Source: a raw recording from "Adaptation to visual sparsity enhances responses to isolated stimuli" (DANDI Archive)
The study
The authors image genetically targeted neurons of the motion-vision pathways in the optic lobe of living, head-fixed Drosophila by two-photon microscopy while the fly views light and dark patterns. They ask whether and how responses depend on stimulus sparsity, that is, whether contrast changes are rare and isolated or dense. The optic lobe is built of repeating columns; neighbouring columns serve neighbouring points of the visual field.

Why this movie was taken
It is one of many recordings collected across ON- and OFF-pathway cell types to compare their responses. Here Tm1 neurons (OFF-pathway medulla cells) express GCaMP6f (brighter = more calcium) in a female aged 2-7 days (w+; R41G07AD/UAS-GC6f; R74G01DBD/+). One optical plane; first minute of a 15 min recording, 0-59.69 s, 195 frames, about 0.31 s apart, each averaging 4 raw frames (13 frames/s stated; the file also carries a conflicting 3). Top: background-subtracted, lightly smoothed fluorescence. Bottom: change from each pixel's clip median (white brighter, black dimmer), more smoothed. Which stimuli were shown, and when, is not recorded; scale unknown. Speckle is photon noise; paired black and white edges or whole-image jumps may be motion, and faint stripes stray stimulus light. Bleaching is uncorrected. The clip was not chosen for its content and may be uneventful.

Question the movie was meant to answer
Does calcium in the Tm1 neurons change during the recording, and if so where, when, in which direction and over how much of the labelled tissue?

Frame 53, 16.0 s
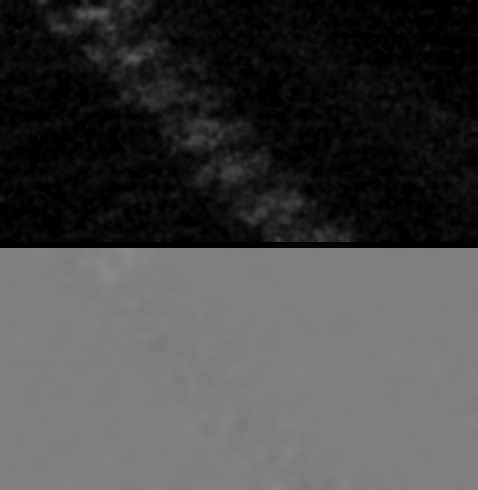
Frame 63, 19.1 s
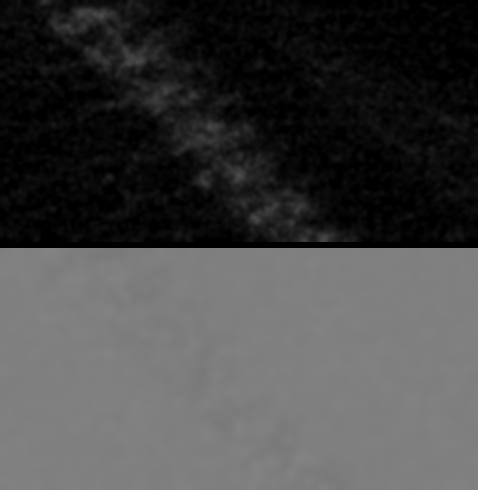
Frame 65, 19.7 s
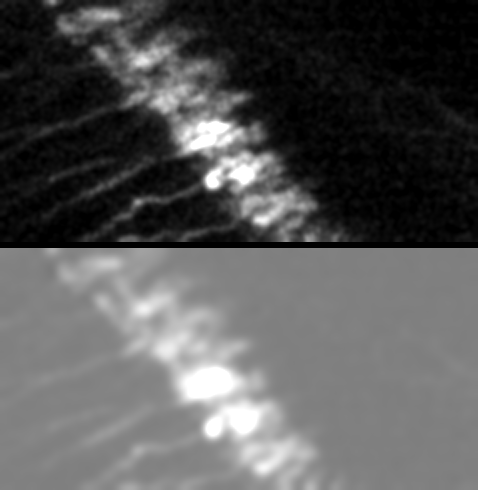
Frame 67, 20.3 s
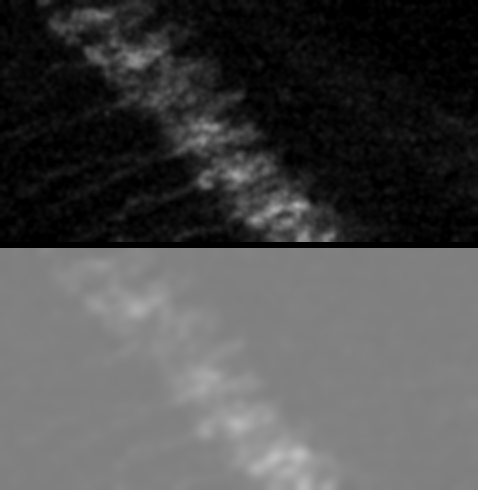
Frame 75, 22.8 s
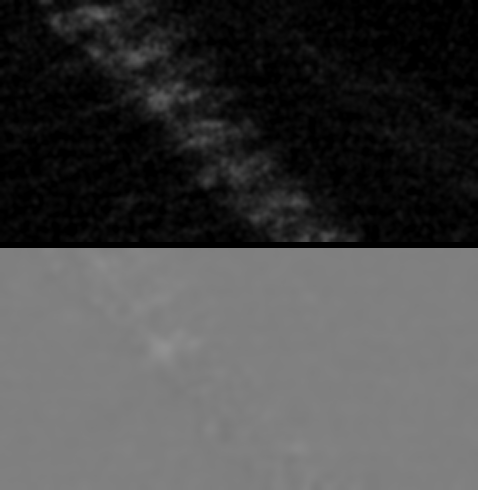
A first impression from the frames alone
One Tm1 column repeatedly keeps calcium longest after a broad response. Seen: apparently the same clump holds the clearest local excess, or one of the clearest, 2-4 s after several broad responses. It does so clearly at 22.2-23.7 s and 28.3-28.9 s, and faintly at about 10.2, 33.8 and 52.6 s, while most neighbours are near rest. The notes treated these as separate local darkenings, but recurrence at one place after sweeps in both directions suggests something fixed about this column or its visual point. After the 43.7 s sweep a different mid-band clump lingered, so the rule is not absolute. Inference: this column may have slower clearance, a more sustained input, weaker lateral inhibition, or a receptive field on a static contrast border that small eye movements keep re-crossing. Established: Tm1 is generally described as transient, so a reproducibly sustained neighbour among transient cells would be informative.

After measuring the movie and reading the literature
Late Tm1 flickers, not one slow column
One cluster of fly visual neurons was the last to stay bright after two of four large responses, but it often brightened anew rather than fading slowly and was not clearly last when what seems to be the same stimulus came round 24 seconds later, so a fixed, slower column is unlikely.

Tm1 cells are OFF-pathway relay neurons, one per column, generally described as transient. The claim was that one column keeps calcium longest after broad responses.

The decisive tests could not be run: eye position, the stimulus log, a receptive field and the remaining 14 minutes are missing. What remains is one fly, two stimulus cycles and 0.31 s sampling.

The bright spot is real. It stands at 0.71 and 0.62 dF/F three to four seconds after the 19.7 and 25.5 s sweeps, with neighbours at 0.02-0.16, and registration does not change this. Yet among the four large sweeps this clump is last in two, tied in one and not last in one. Its faint appearances near 10, 33.8 and 52.6 s are nearly matched or exceeded by other clumps.

It is not mainly slow fading. The clump brightens anew at 22.15 s while its neighbours fall, and climbs from 2.2 to 5.0 dF/F after the 25.5 s sweep as part of a second response of the upper band. Its decay constants lie within those of other clumps.

From about 13 s the movie repeats every 24.3 s (autocorrelation 0.89). An Mi1 recording from another fly peaks at nearly the same times, so the stimulus is probably scripted (inference). The large sweeps recur with nearly the same shape (r 0.95, 0.91). A fixed slow column should then linger each time. After 44.0 s it does not: 0.04 dF/F at 2-4 s, rank four, while the next clump toward the other end stays bright. After 49.5 s the result is mixed: it is second at 0.31 and ties for longest, though near zero by 52.9-54.5 s.

Evidence for something local about the spot should not be hidden. Four late windows peak on almost the same strip, and the 28-30 s pattern correlates moderately with the next cycle. A visual point often re-crossed by small eye movements would fit. Such movements shift receptive fields and excite visual neurons in head-fixed flies (PMC10103069), but gaze was not recorded and image shift does not predict the late rises.

So the seen part is trial-variable late reactivation, found in seven of eight clumps; its cause is untested. Frame averaging and smoothing cannot make a seconds-long excess in one clump, but a one-minute excerpt can make two instances look like a rule. The abstract does not report this, and the paper could not be opened. Published work finds Tm1 kinetics similar across columns, unlike Tm9 (PMC10882054); nothing here overturns that.

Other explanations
1. Fixed slow clearance in this column. For: last in 2 of 4 large sweeps and tied in a third. Against: tau within the range of others, fresh rises, and 0.04 dF/F (rank 4) after the 44.0 s sweep. About 0.03; tau from 3-6 samples at 0.31 s cannot exclude small differences.
2. Fixed sustained input or weaker inhibition. Against: same failure after 44.0 s. About 0.05.
3. Receptive field on a static border, re-crossed by eye movements. For: same strip in four late windows, re-rises, trial variability. Against: late focus elsewhere after 44.0 s; no border or gaze record. About 0.3, overlapping with the best explanation.
4. Stimulus differs between cycles. For: no stimulus log. Against: primary responses match at r above 0.9 and Mi1 shows the same clock. About 0.1.
5. Motion, noise or processing. Shifts of several pixels are real in three independent image regions. Averaging 4 raw frames and smoothing blur times by about 0.3 s and mix adjacent pixels, but cannot create a 2-4 s excess in one clump; the excess is also in unregistered data. The median-difference panel was not used for measurement. z-motion not excluded. About 0.03.
6. Several arbors within a clump, or out-of-plane processes in the single plane: not excluded. The one-minute excerpt itself could make a chance run of two look like a rule.

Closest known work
PMC10882054 (opened, passages; nearest): Tm9 kinetics and receptive fields vary between columns, and it cites earlier work that Tm1 and Tm2 kinetics are similar across columns and flies. Same: columnar OFF cells. Differs: this movie does not establish a stable outlier, so little is left as new beyond trial-variable late reactivation in Tm1, seen in one fly.
PMC10103069 (opened, passages): retinal saccades shift receptive fields and activate neurons in head-fixed flies. Same: a possible cause of late reactivation. Differs: electrophysiology of LC14/HS/VS, not Tm1 calcium.
PMC8371135 (opened, passages): Tm1/2/4/9 receptive fields by calcium imaging, sustained Tm9 against transient Tm4; no late Tm1 column events in the passages read.
PMC12672718 (abstract only): model of temporal filtering in optic-lobe columns.

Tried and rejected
Registration of axons and two band halves separately: agreeing x shifts, so motion is real, but the excess is unchanged. Late rises against image shift: no relation, and no positive control for gaze. Window and rank check over 9 events and 4 windows: weakened my first statement that the excess is absent one cycle later, because 2-4 s after 49.5 s clump 3 is still rank 2. Whole-pattern correlation for 28-30 s is moderate (0.44-0.63), against clean non-repetition. Two scripts crashed and were rerun. The automatic band axis for Mi1 was wrong; block ROIs used instead.

§

Return the listing exactly as it appears, excluding any image.

▸ Exercise output:
Source: a raw recording from "Adaptation to visual sparsity enhances responses to isolated stimuli" (DANDI Archive)
The study
The authors image genetically targeted neurons of the motion-vision pathways in the optic lobe of living, head-fixed Drosophila by two-photon microscopy while the fly views light and dark patterns. They ask whether and how responses depend on stimulus sparsity, that is, whether contrast changes are rare and isolated or dense. The optic lobe is built of repeating columns; neighbouring columns serve neighbouring points of the visual field.

Why this movie was taken
It is one of many recordings collected across ON- and OFF-pathway cell types to compare their responses. Here Tm1 neurons (OFF-pathway medulla cells) express GCaMP6f (brighter = more calcium) in a female aged 2-7 days (w+; R41G07AD/UAS-GC6f; R74G01DBD/+). One optical plane; first minute of a 15 min recording, 0-59.69 s, 195 frames, about 0.31 s apart, each averaging 4 raw frames (13 frames/s stated; the file also carries a conflicting 3). Top: background-subtracted, lightly smoothed fluorescence. Bottom: change from each pixel's clip median (white brighter, black dimmer), more smoothed. Which stimuli were shown, and when, is not recorded; scale unknown. Speckle is photon noise; paired black and white edges or whole-image jumps may be motion, and faint stripes stray stimulus light. Bleaching is uncorrected. The clip was not chosen for its content and may be uneventful.

Question the movie was meant to answer
Does calcium in the Tm1 neurons change during the recording, and if so where, when, in which direction and over how much of the labelled tissue?

Frame 53, 16.0 s
Frame 63, 19.1 s
Frame 65, 19.7 s
Frame 67, 20.3 s
Frame 75, 22.8 s
A first impression from the frames alone
One Tm1 column repeatedly keeps calcium longest after a broad response. Seen: apparently the same clump holds the clearest local excess, or one of the clearest, 2-4 s after several broad responses. It does so clearly at 22.2-23.7 s and 28.3-28.9 s, and faintly at about 10.2, 33.8 and 52.6 s, while most neighbours are near rest. The notes treated these as separate local darkenings, but recurrence at one place after sweeps in both directions suggests something fixed about this column or its visual point. After the 43.7 s sweep a different mid-band clump lingered, so the rule is not absolute. Inference: this column may have slower clearance, a more sustained input, weaker lateral inhibition, or a receptive field on a static contrast border that small eye movements keep re-crossing. Established: Tm1 is generally described as transient, so a reproducibly sustained neighbour among transient cells would be informative.

After measuring the movie and reading the literature
Late Tm1 flickers, not one slow column
One cluster of fly visual neurons was the last to stay bright after two of four large responses, but it often brightened anew rather than fading slowly and was not clearly last when what seems to be the same stimulus came round 24 seconds later, so a fixed, slower column is unlikely.

Tm1 cells are OFF-pathway relay neurons, one per column, generally described as transient. The claim was that one column keeps calcium longest after broad responses.

The decisive tests could not be run: eye position, the stimulus log, a receptive field and the remaining 14 minutes are missing. What remains is one fly, two stimulus cycles and 0.31 s sampling.

The bright spot is real. It stands at 0.71 and 0.62 dF/F three to four seconds after the 19.7 and 25.5 s sweeps, with neighbours at 0.02-0.16, and registration does not change this. Yet among the four large sweeps this clump is last in two, tied in one and not last in one. Its faint appearances near 10, 33.8 and 52.6 s are nearly matched or exceeded by other clumps.

It is not mainly slow fading. The clump brightens anew at 22.15 s while its neighbours fall, and climbs from 2.2 to 5.0 dF/F after the 25.5 s sweep as part of a second response of the upper band. Its decay constants lie within those of other clumps.

From about 13 s the movie repeats every 24.3 s (autocorrelation 0.89). An Mi1 recording from another fly peaks at nearly the same times, so the stimulus is probably scripted (inference). The large sweeps recur with nearly the same shape (r 0.95, 0.91). A fixed slow column should then linger each time. After 44.0 s it does not: 0.04 dF/F at 2-4 s, rank four, while the next clump toward the other end stays bright. After 49.5 s the result is mixed: it is second at 0.31 and ties for longest, though near zero by 52.9-54.5 s.

Evidence for something local about the spot should not be hidden. Four late windows peak on almost the same strip, and the 28-30 s pattern correlates moderately with the next cycle. A visual point often re-crossed by small eye movements would fit. Such movements shift receptive fields and excite visual neurons in head-fixed flies (PMC10103069), but gaze was not recorded and image shift does not predict the late rises.

So the seen part is trial-variable late reactivation, found in seven of eight clumps; its cause is untested. Frame averaging and smoothing cannot make a seconds-long excess in one clump, but a one-minute excerpt can make two instances look like a rule. The abstract does not report this, and the paper could not be opened. Published work finds Tm1 kinetics similar across columns, unlike Tm9 (PMC10882054); nothing here overturns that.

Other explanations
1. Fixed slow clearance in this column. For: last in 2 of 4 large sweeps and tied in a third. Against: tau within the range of others, fresh rises, and 0.04 dF/F (rank 4) after the 44.0 s sweep. About 0.03; tau from 3-6 samples at 0.31 s cannot exclude small differences.
2. Fixed sustained input or weaker inhibition. Against: same failure after 44.0 s. About 0.05.
3. Receptive field on a static border, re-crossed by eye movements. For: same strip in four late windows, re-rises, trial variability. Against: late focus elsewhere after 44.0 s; no border or gaze record. About 0.3, overlapping with the best explanation.
4. Stimulus differs between cycles. For: no stimulus log. Against: primary responses match at r above 0.9 and Mi1 shows the same clock. About 0.1.
5. Motion, noise or processing. Shifts of several pixels are real in three independent image regions. Averaging 4 raw frames and smoothing blur times by about 0.3 s and mix adjacent pixels, but cannot create a 2-4 s excess in one clump; the excess is also in unregistered data. The median-difference panel was not used for measurement. z-motion not excluded. About 0.03.
6. Several arbors within a clump, or out-of-plane processes in the single plane: not excluded. The one-minute excerpt itself could make a chance run of two look like a rule.

Closest known work
PMC10882054 (opened, passages; nearest): Tm9 kinetics and receptive fields vary between columns, and it cites earlier work that Tm1 and Tm2 kinetics are similar across columns and flies. Same: columnar OFF cells. Differs: this movie does not establish a stable outlier, so little is left as new beyond trial-variable late reactivation in Tm1, seen in one fly.
PMC10103069 (opened, passages): retinal saccades shift receptive fields and activate neurons in head-fixed flies. Same: a possible cause of late reactivation. Differs: electrophysiology of LC14/HS/VS, not Tm1 calcium.
PMC8371135 (opened, passages): Tm1/2/4/9 receptive fields by calcium imaging, sustained Tm9 against transient Tm4; no late Tm1 column events in the passages read.
PMC12672718 (abstract only): model of temporal filtering in optic-lobe columns.

Tried and rejected
Registration of axons and two band halves separately: agreeing x shifts, so motion is real, but the excess is unchanged. Late rises against image shift: no relation, and no positive control for gaze. Window and rank check over 9 events and 4 windows: weakened my first statement that the excess is absent one cycle later, because 2-4 s after 49.5 s clump 3 is still rank 2. Whole-pattern correlation for 28-30 s is moderate (0.44-0.63), against clean non-repetition. Two scripts crashed and were rerun. The automatic band axis for Mi1 was wrong; block ROIs used instead.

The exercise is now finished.